Muhammad Wijaya

Personal information
- Full name: Muhammad Hanif Wijaya
- Born: 22 August 1996 (age 29) Jambi, Indonesia
- Height: 1.71 m (5 ft 7 in)
- Weight: 70 kg (154 lb)

Sport
- Country: Indonesia
- Sport: Archery
- Event: Recurve

= Muhammad Hanif Wijaya =

Indonesian archer

Muhammad Hanif Wijaya (born 22 November 1996) is an Indonesian competitive archer. He competed as a member of the Indonesian archery squad in major international tournaments, spanning the World Championships, Asian Championships, and the 2016 Summer Olympics.

Wijaya was selected to compete for Indonesia at the 2016 Summer Olympics in Rio de Janeiro, shooting in both individual and team recurve tournaments. First, Wijaya amassed a total of 647 points out of a maximum 720 to obtain a forty-ninth seed heading to the knockout stage, along with his team's score of 1,962 collected from the classification round.
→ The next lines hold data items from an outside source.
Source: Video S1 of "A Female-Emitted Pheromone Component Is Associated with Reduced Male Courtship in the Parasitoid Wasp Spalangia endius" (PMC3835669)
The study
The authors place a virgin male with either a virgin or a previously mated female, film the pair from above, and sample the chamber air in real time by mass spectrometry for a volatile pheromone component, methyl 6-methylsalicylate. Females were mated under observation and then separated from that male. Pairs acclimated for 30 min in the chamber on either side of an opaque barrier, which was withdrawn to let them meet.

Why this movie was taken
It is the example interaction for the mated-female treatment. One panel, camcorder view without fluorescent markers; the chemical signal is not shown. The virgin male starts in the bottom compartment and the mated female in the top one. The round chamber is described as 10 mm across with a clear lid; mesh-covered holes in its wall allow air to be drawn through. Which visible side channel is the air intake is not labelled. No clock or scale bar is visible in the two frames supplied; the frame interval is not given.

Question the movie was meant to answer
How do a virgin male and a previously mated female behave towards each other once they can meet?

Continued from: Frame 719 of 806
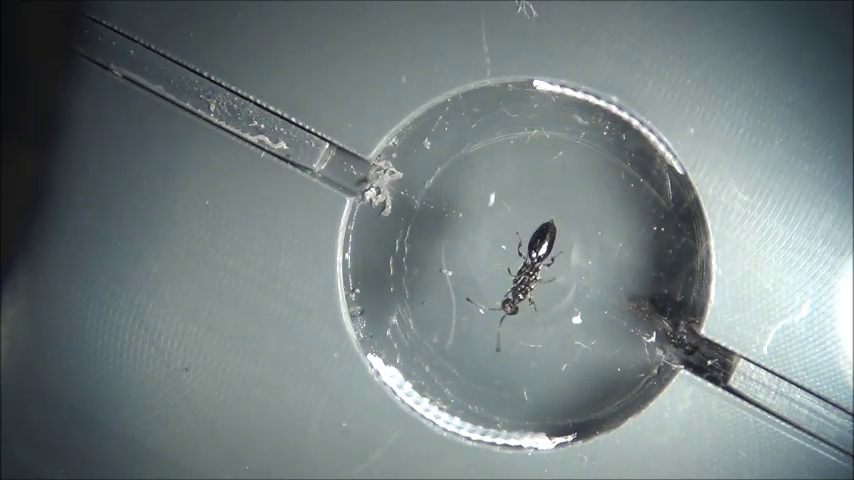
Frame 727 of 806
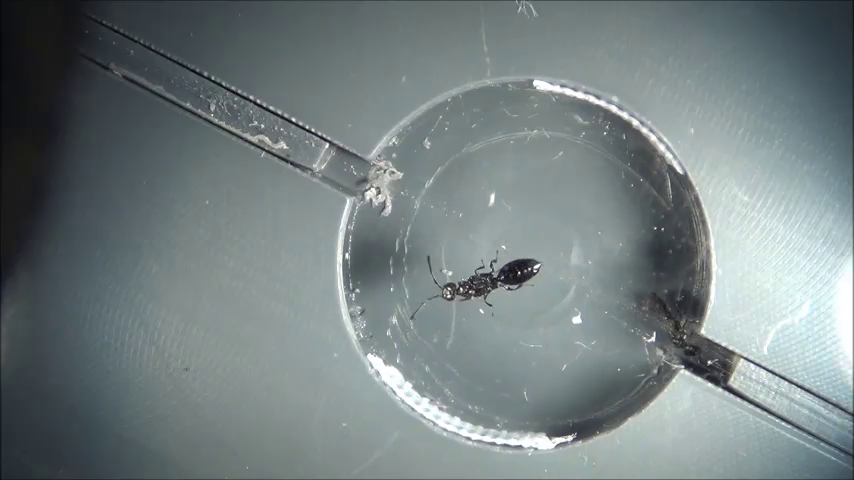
The mated female carries on the turn she began earlier, now facing almost directly away from the male's channel as she crosses the lid. Her head and thorax swing quickly round a nearly stationary abdomen, she almost halts while her antennae keep probing, and then she steps forward as her body keeps turning. The antennae end in a wide V, the one farther from the male bent back toward the opposite channel. This again looks like stop-and-sample searching, with antennal input probably setting when and how far she turns.

Two turns in a row away from him make alternating search turns a weaker explanation and avoidance somewhat stronger, but her moderate pace is still not flight, and odour, air movement or chance could also account for her heading.

The male keeps his head at the channel mouth while his dark, narrow hindbody starts to swing toward the chamber wall and his legs show beside it. He is turning about his head, probably for footing as he works into the opening, and not toward her. He shows no fanning or pursuit.

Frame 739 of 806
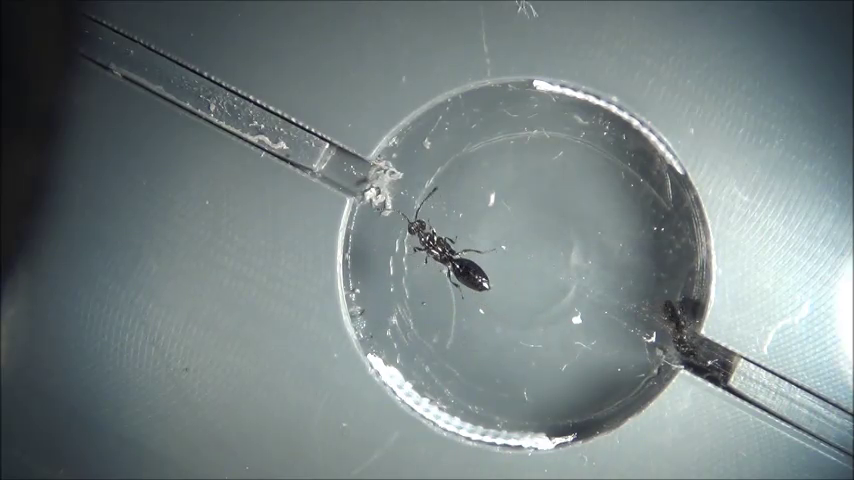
The mated female continues her turn in the same direction and heads for the channel opposite the male's. Her antennae shift first, while she advances only slightly. Her head and thorax then swing round over several steps, and after a brief slowing she strides forward, one hind leg stretched out behind. By the end one antenna reaches toward the mesh at that channel mouth. The antenna bent that way earlier may have sampled the side she has now chosen, and air moving through the mesh would be a plausible cue.

She keeps opening distance from the male, but her turn has swung past the line directly away from him. Avoidance alone therefore explains it less well than searching, or attraction to an edge, airflow or apparent exit.

The male goes on turning with his head in the channel mouth. His hindbody swings farther up along the wall, standing out as a dark wedge with the legs beside it, then shortens as he edges in. He is pushing farther into the opening and not backing out of it, and he neither fans nor follows.

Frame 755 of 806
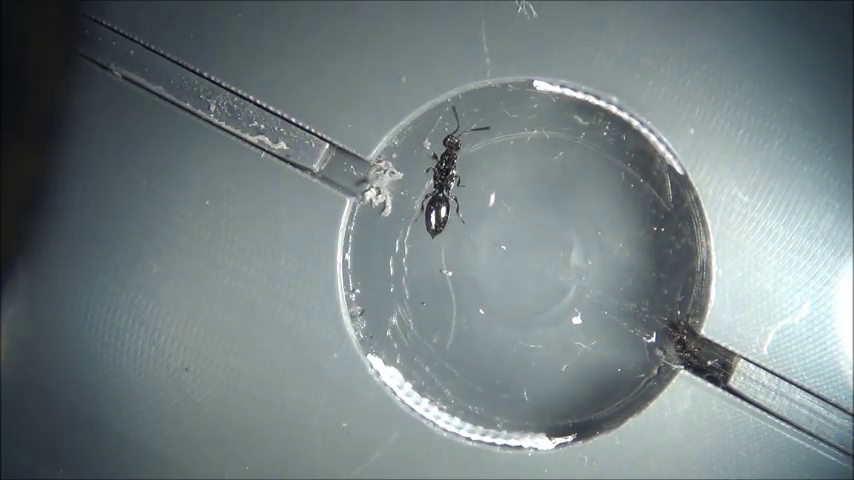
The mated female bypasses the channel she had been nearing, so she keeps searching rather than trying to leave there. Her near antenna moves off the mesh side to point ahead, she strides forward in two bursts with a slower stretch between, and her body swings round in the same direction as before until she heads for the rim beyond the channel. The antenna on the inside of the turn repeatedly bends outward before her head follows, as expected if antennal input guides her steering.

Passing so close without stopping weakens attraction to airflow or an exit, although she may have sampled the mesh and found nothing to hold her. Her sustained one-way curve now fits looping search better than avoidance of the male.

The male draws his hindbody in after him until it lies bunched at the channel mouth, with only a leg or antenna reaching out along the wall. He is active but absorbed in the opening, and shows no courtship as she moves about.

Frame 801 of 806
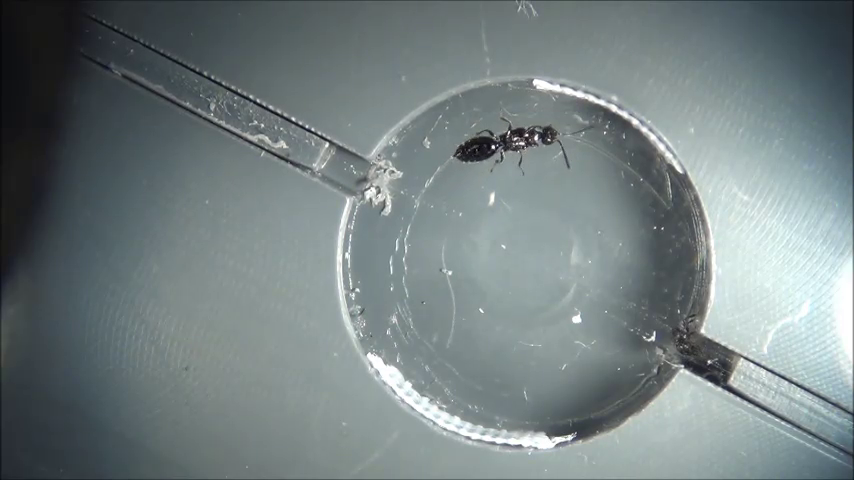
The mated female follows her looping search to the rim, samples it, then turns away along the wall. She walks forward while curving the same way as before, then stops as her antennae reach the edge. With her feet and abdomen nearly fixed, she brings the antennae together, then spreads them again. Only then do her head and thorax swing round, followed by her abdomen as she steps off. Touch at the antennae probably signals the wall and triggers the turn.

Her curve now points her back toward the male's half of the chamber, though not squarely at him, which further weakens sustained avoidance.

The male rests bunched at the channel mouth, then about midway moves again into a compact, rounded posture with thin dark parts, probably legs or antennae, braced against the wall. Which end of him now faces the chamber is unclear, but he neither fans nor follows.

So far the film shows courtship and a long mount without clear copulation, then lasting disengagement. That fits an unreceptive female, but whether she released a deterrent odour needs the chemical record.

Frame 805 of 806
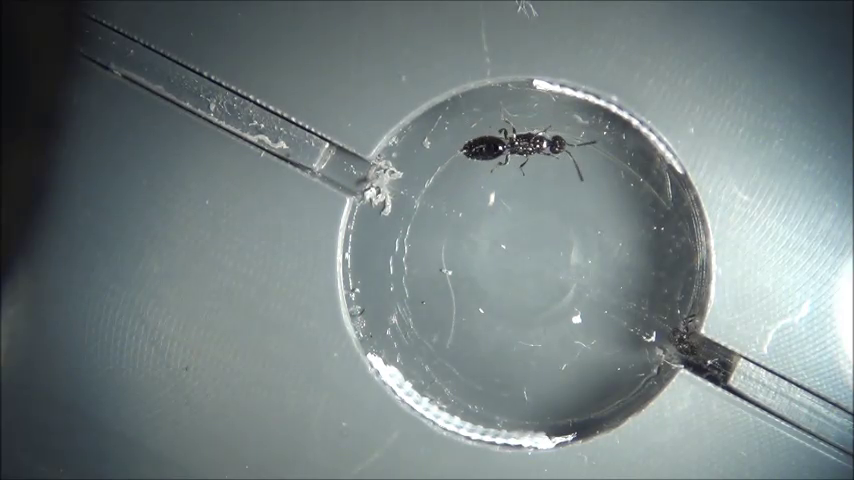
The mated female keeps turning away from the rim, in the same direction as her long loop, so she is still searching as the film ends. Her head and thorax swing inward while her abdomen edges forward, with several feet staying almost in place, so she probably pivots over planted legs before stepping. The antenna on the inside of the turn first draws back, then reaches forward again as her head comes round, which again fits touch or odour sampling guiding her steering.

Her heading now slants slightly more toward the male's side, but a small turn along a curving wall shows no attraction to him, and it gives avoidance no new support.

The male does not visibly change, staying bunched at his channel. His courtship does not resume before the film ends, but these last frames are too brief to separate chemical deterrence from her lack of receptivity.

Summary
A virgin *Spalangia endius* male finds, courts and mounts an already mated female, then leaves her without visible copulation. Times are frame numbers, since no clock or frame interval is given. He first scans with his antennae from a standstill (1–61), then turns and walks to her (by 141), probably guided by odour or sight. His antennal tips reach her head and side (169–175), and he at once starts to fan his wings (from 177), which may pull odour over his antennae or send her vibration. She pivots away without fleeing (183–241). He climbs on crosswise (by 287), aligns along her back, backs up to the tip of her abdomen (about 325–333), then creeps forward again (by about 361). He stays on her, partly slipped to her left side with an antenna across her head (about 460–515), until he dismounts (by 593). Touch and cuticular chemicals probably sustain this stage. He then turns his back on her (by 633), settles at a side channel (by 673) and later works his body into its mouth (from about 715). She explores the rim, and from about 703 probably the underside of the lid, with her antennae usually moving before her head and body. He never visibly resumes courtship.

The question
The movie answers it partly. A virgin male does approach, fan at and mount a mated female (141–287), probably tries to copulate (about 325–333), and stays mounted for a long time (to about 593). He then leaves, turns away (633) and does not court again, even when she walks nearer his channel (713). She pivots from his early advances and moves somewhat under him (183–241, 491), but shows no clear kick, flight or receptive posture. No copulation is visible; her abdomen tip is hidden when he is farthest back, so a very brief contact cannot be excluded. The behaviour fits an unreceptive female. Whether methyl 6-methylsalicylate ended his courtship cannot be seen, and one pair without its virgin-female comparison cannot show that her mated state was the cause.

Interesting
1. The male starts fanning just after his antennal tips reach the still female (169–177), keeps fanning when her pivot opens a gap (183–187), and folds his wings as he climbs on (269–283). Touch or very close odour may trigger fanning, with fuller contact switching him to mounting. I am sure of the order, less of whether he touched her. Test it with side-view high-speed video, offering odour alone or solvent-washed dead females.

2. The male backs up to the female's abdomen tip only briefly (about 325–333), then returns to her neck and stays for over 200 frames. He may retreat because she gives no receptive signal. I am sure of the movement, moderately sure it was a copulation attempt. Test it by filming virgin and mated females from the side and scoring whether the genital orifice opens before he backs up.

3. The male's courtship stays off after he dismounts (633–805), although she passes nearer than where he left her at 673 and he is active, working into the channel. This could be lasting inhibition, fatigue, or attraction to an opening while she walks on a different surface. I am sure he did not visibly court, but unsure why. Test it by offering him a fresh virgin female at set delays, with and without moving the air of the first encounter.

Sitting at tenth in the men's team recurve, Wijaya and his compatriots Riau Ega Agatha and Hendra Purnama put up a more tremendous effort by trouncing Chinese Taipei in the opening round, before they faced their quarterfinal match against the Americans, which led to the trio's early departure from the competition at 2–6. In the men's individual recurve, Wijaya succumbed to the two-time medalist Mauro Nespoli of Italy in the opening round match with a score of 1–7.